- Assignment -
Retype, word for word, every line from the one holding "The sparse mid-channel stretch gains least, which" through the one holding "Frame 17 of 150" in the entries below, both included, and only those lines.
═════ Information given ═════
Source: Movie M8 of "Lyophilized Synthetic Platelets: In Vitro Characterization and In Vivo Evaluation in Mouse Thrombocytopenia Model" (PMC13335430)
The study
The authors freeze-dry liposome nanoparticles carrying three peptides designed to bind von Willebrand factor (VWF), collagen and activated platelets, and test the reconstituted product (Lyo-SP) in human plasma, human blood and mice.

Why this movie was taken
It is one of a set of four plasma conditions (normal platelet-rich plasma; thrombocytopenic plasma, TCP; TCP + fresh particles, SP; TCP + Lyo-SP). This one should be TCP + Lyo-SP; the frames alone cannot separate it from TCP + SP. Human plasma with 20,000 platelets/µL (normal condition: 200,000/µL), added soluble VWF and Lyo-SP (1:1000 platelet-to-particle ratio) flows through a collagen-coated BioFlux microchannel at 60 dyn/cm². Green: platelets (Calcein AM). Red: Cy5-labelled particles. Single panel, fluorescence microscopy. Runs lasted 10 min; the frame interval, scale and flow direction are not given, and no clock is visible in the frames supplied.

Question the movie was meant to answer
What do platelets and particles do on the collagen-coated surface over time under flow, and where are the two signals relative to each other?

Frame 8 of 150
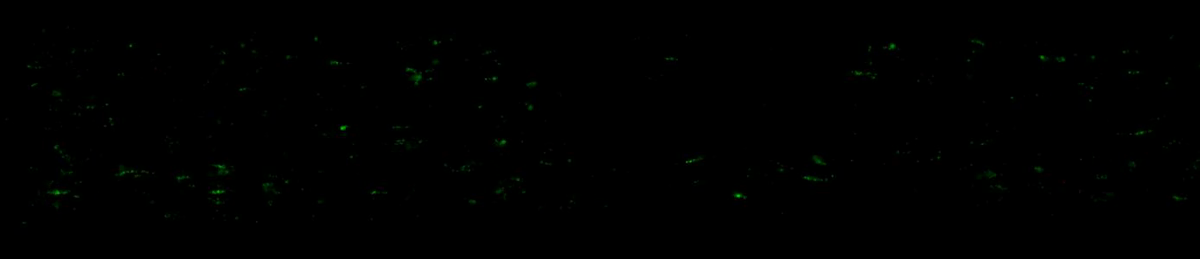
Platelets must catch a collagen-coated wall here under high, arterial-type shear, where direct collagen binding alone is usually too slow. In other work, soluble VWF binds collagen and stretches under flow, exposing the A1 domain. Platelet GPIbα then tethers briefly to A1, collagen engages GPVI and α2β1, and activated αIIbβ3 holds the platelet firmly and links it to its neighbours. With a tenth of the normal platelet count, fewer platelets reach the wall and fewer find a partner. Lyo-SP carries peptides for VWF, collagen and activated platelets, so it could bridge these parts; the test is whether particles gather where platelets do and help aggregates grow.

At this early point platelets are already at the surface, as Calcein-positive singles, pairs and small clusters with much bare surface between them. Several clusters are elongated along the channel, as expected if platelets attach in line with flow, though one frame cannot separate bound platelets from passing ones. A mid-channel stretch is nearly empty, perhaps from uneven collagen or VWF. Cy5 particle signal is scarce and near the detection limit, and its faint patches beside platelets may be compression, so co-localisation cannot yet be claimed.

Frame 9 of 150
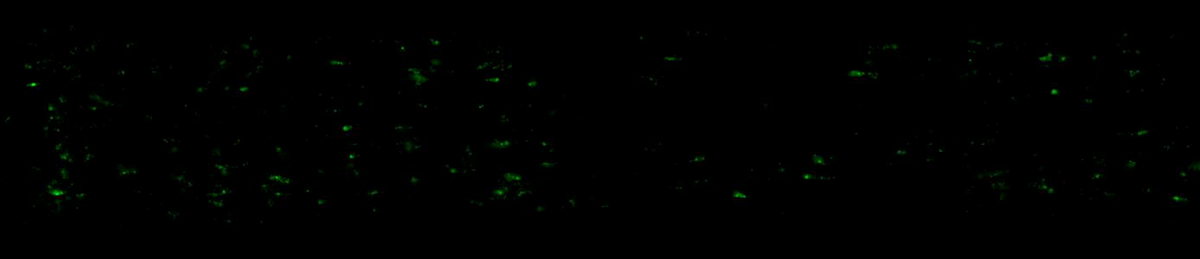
Platelets are now arriving across the whole channel faster than they leave. Total Calcein signal rises by about 70% in this one step, and new platelet spots outnumber those that disappear roughly four to one. Near one end of the channel, the elongated cluster from the last frame keeps its place and becomes brighter and thicker, so it was bound rather than passing. Many new spots line up across the channel beside it. A neighbouring cluster also stays put but does not brighten, and the new spots sit on wall that was bare, so recruitment rather than a brighter exposure explains most of the gain.

A minority of faint single platelets, meanwhile, have gone or have no clear match. That would fit short-lived GPIbα–VWF tethers, with platelets in clusters probably held longer by collagen receptors and αIIbβ3, but cells passing through or shifting focus could look the same.

The sparse mid-channel stretch gains least, which favours a less adhesive surface there over chance. No distinct Cy5 signal accompanies the brighter cluster, so a particle contribution is still unproven.

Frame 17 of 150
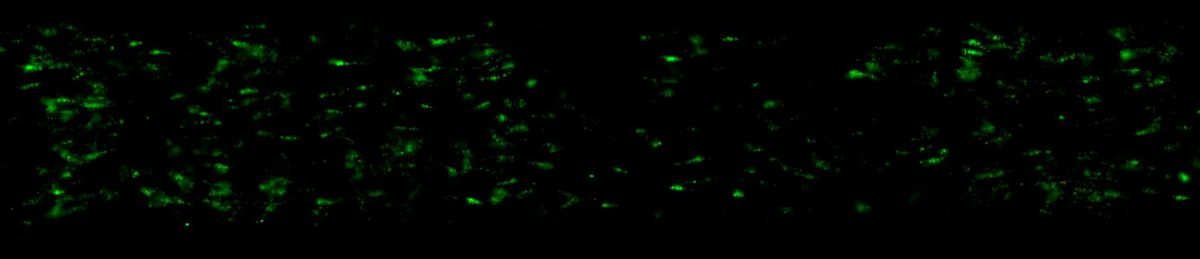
Platelet recruitment now clearly outpaces loss. Calcein signal climbs by a similar amount in nearly every frame, about five-fold in all, and small dots near one end become broad clusters with strings along the channel. Very little early cover is lost. About a quarter of the new cover lies against platelets already held, several times more than chance would give, so an anchor is a better capture site than bare collagen. Probably the first activated platelets present VWF and fibrinogen through αIIbβ3 and release ADP and thromboxane. Most new platelets still land on open wall, as expected while free collagen and VWF are plentiful. Strings shift and change length between frames, suggesting some platelets hang on loosely, perhaps by stretched VWF.

Growth still favours certain bands across the channel. The sparse mid-channel stretch gains a few clusters, so it is less adhesive or less supplied, not inert.

About three faint Cy5 specks reappear at the same places among platelets near the opposite end, so the first Lyo-SP is probably already held there. So few sites cannot account for growth over the whole channel.

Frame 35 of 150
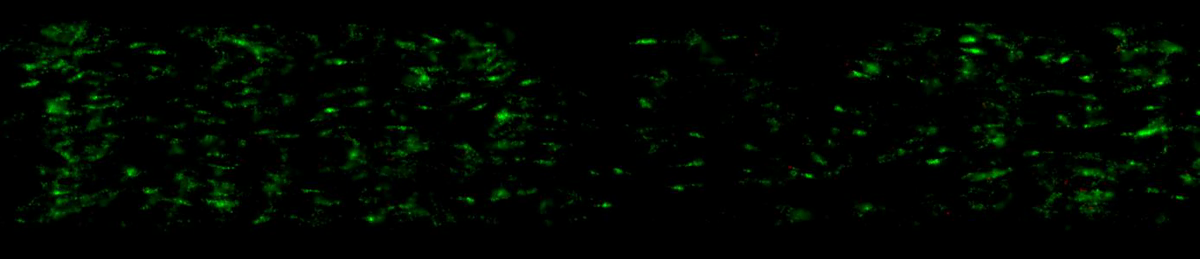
Platelets now mostly build on sites they already hold, and the aggregates remodel as they grow. Near the end opposite the early cluster, one elongated aggregate thickens, brightens and keeps a thin string of platelets along the channel. Close by, a compact bright cluster dims and becomes diffuse while platelets persist beside it. Because neighbours brighten meanwhile, general bleaching is unlikely; shear probably strips or rearranges loosely held platelets, though lost Calcein or a focus shift could contribute. Net gain slows steadily and has almost stopped by the end of the interval, perhaps because favourable sites are filling and few platelets arrive. The sparse mid-channel stretch stays sparse, so adhesion still follows the surface pattern.

Lyo-SP is now held at more places. The Cy5 specks in the platelet-rich patch near that same end are clearer in the same positions, and new fixed spots appear elsewhere, including one at the edge of the sparse stretch late on. There are now a few tens of such sites. Most growing aggregates still lack detectable Cy5, so particles cannot be credited with driving growth.

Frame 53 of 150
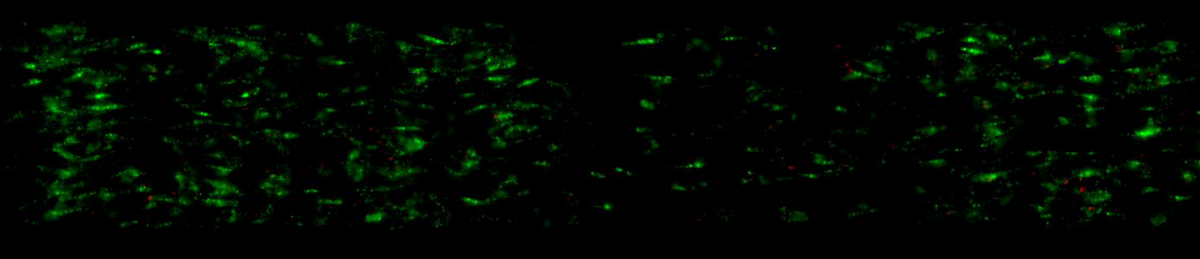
Lyo-SP particles are now being held at the wall, while platelet cover grows little and mainly rearranges. One Cy5 spot beside a platelet string at the edge of the sparse stretch stays in place throughout, so it is bound rather than passing. A second group builds up alongside a nearby platelet cluster, and the particle-bearing patch at the far end gains brighter spots.

Most spots lie beside or between platelets rather than covering them. Particles may bind activated platelets at aggregate margins, or VWF and collagen next to them; these frames cannot tell which. The densest platelet bands carry only scattered Cy5, and many aggregates were established before particles became detectable, so Lyo-SP looks more like a late addition than the visible starter, though undetected particles could have acted earlier.

Near the first end, a broad aggregate dims while neighbouring strings fill in and brighten into compact bars, consistent with local loss alongside new capture or tightening through αIIbβ3.

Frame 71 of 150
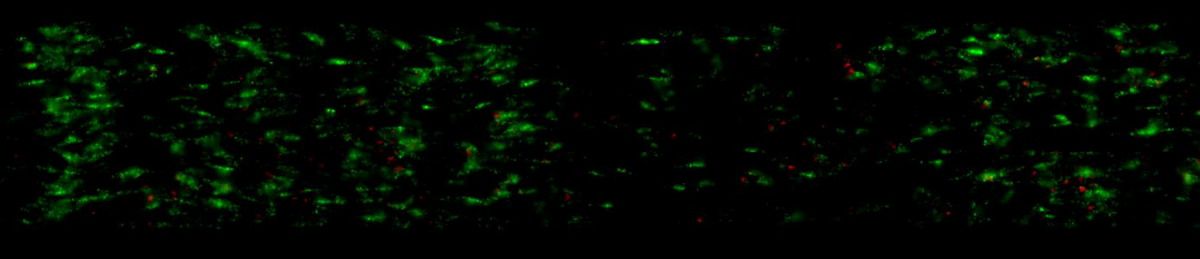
Lyo-SP is now accumulating faster than platelets, and platelet growth has quietly resumed. Cy5 signal rises more than two-fold across the channel, and many spots hold position and brighten, as in the trio beside a platelet cluster at the edge of the sparse stretch and the patch near the far end. Gradual brightening in place suggests that each spot is many liposomes collecting at one capture site.

That site need not be a platelet aggregate. New fixed spots appear in the sparse stretch, some with little Calcein nearby, while the dense platelet band at the first end stays almost free of Cy5 apart from a cap on one small aggregate. Particles probably bind exposed VWF or collagen as well as activated platelets, although platelet remnants that have lost Calcein could also hold them.

Platelet cover rises by about an eighth after its pause, mostly beside platelets already held. In the dense band, the bars stay anchored while their outlines shift, which favours continued exchange or rearrangement rather than lasting tightening. The renewed growth begins as particles build up, but timing alone cannot show that particles cause it.

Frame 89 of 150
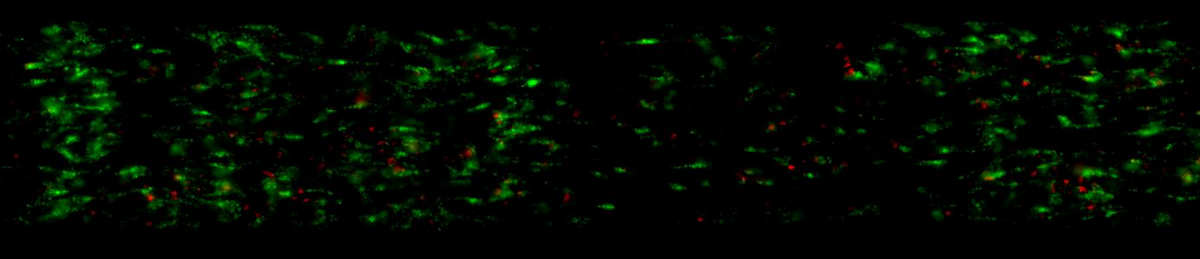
Lyo-SP is now building up on platelet aggregates as well as beside them. Several platelet clusters between the first end and the sparse stretch, and a few near the far end, develop broad Cy5 haze overlapping Calcein. One such patch appears partway through and then stays, so it is retained material. Its diffuse look could mean particles spread through the aggregate or lie above focus; overlap in a flat projection cannot prove direct platelet binding. Still, about a third of the Cy5 area now lies on platelets, twice what random placement would give. Activated αIIbβ3 or platelet-bound VWF are plausible attachment points.

Total Cy5 more than doubles again, through many new spots and through brightening of earlier ones. The trio at the edge of the sparse stretch brightens by about half, so capture is continuous rather than a single burst.

The dense band still carries little Cy5: the small aggregate keeps its particle cap, and a larger one now gains signal at one margin. Platelet bars there repeatedly merge and separate around the same anchors, which suggests flexing or minor exchange under shear. Platelet cover grows by about another eighth over the channel, so recruitment continues while particle accumulation outpaces it.

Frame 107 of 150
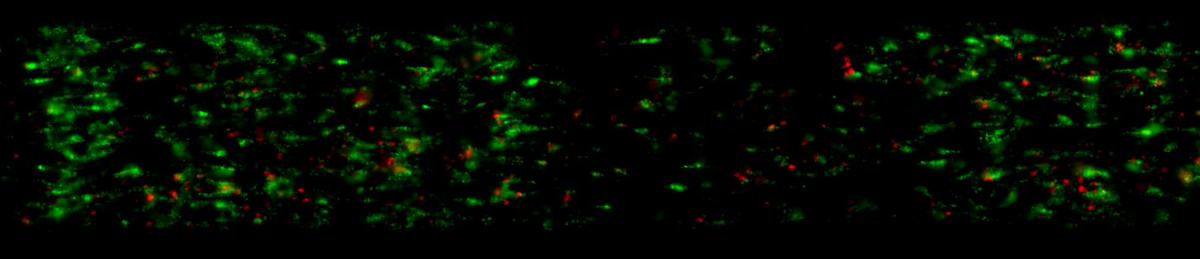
Platelets and Lyo-SP are now growing together. Platelet cover rises by about a sixth and Cy5 roughly doubles. Between the first end and the sparse stretch, one aggregate keeps its overlapping Calcein and Cy5 and becomes broader and brighter throughout the interval. Just beside it, a Cy5-rich patch gains overlapping Calcein and then keeps it, so platelets may be settling where particles already sit. Lyo-SP could bridge them through activated αIIbβ3 or VWF, but a neighbouring platelet string shifting over the patch would look the same.

Overlap is not universal. A nearby particle cap stays offset from its bright platelet edge, so particles may occupy one face of that aggregate, or material held next to it. An isolated Cy5 spot stays fixed without a platelet partner, so capture alone does not ensure platelet recruitment.

Elsewhere, platelet strings flicker and re-form around lasting anchors, but gains exceed losses. Most new cover lies against platelets already held, as expected if activated platelets recruit others. The dense band also thickens, although its Cy5 is only beginning to rise. Platelet growth is therefore not confined to places with visible particles.

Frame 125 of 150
═════
- Reply -
The sparse mid-channel stretch gains least, which favours a less adhesive surface there over chance. No distinct Cy5 signal accompanies the brighter cluster, so a particle contribution is still unproven.

Frame 17 of 150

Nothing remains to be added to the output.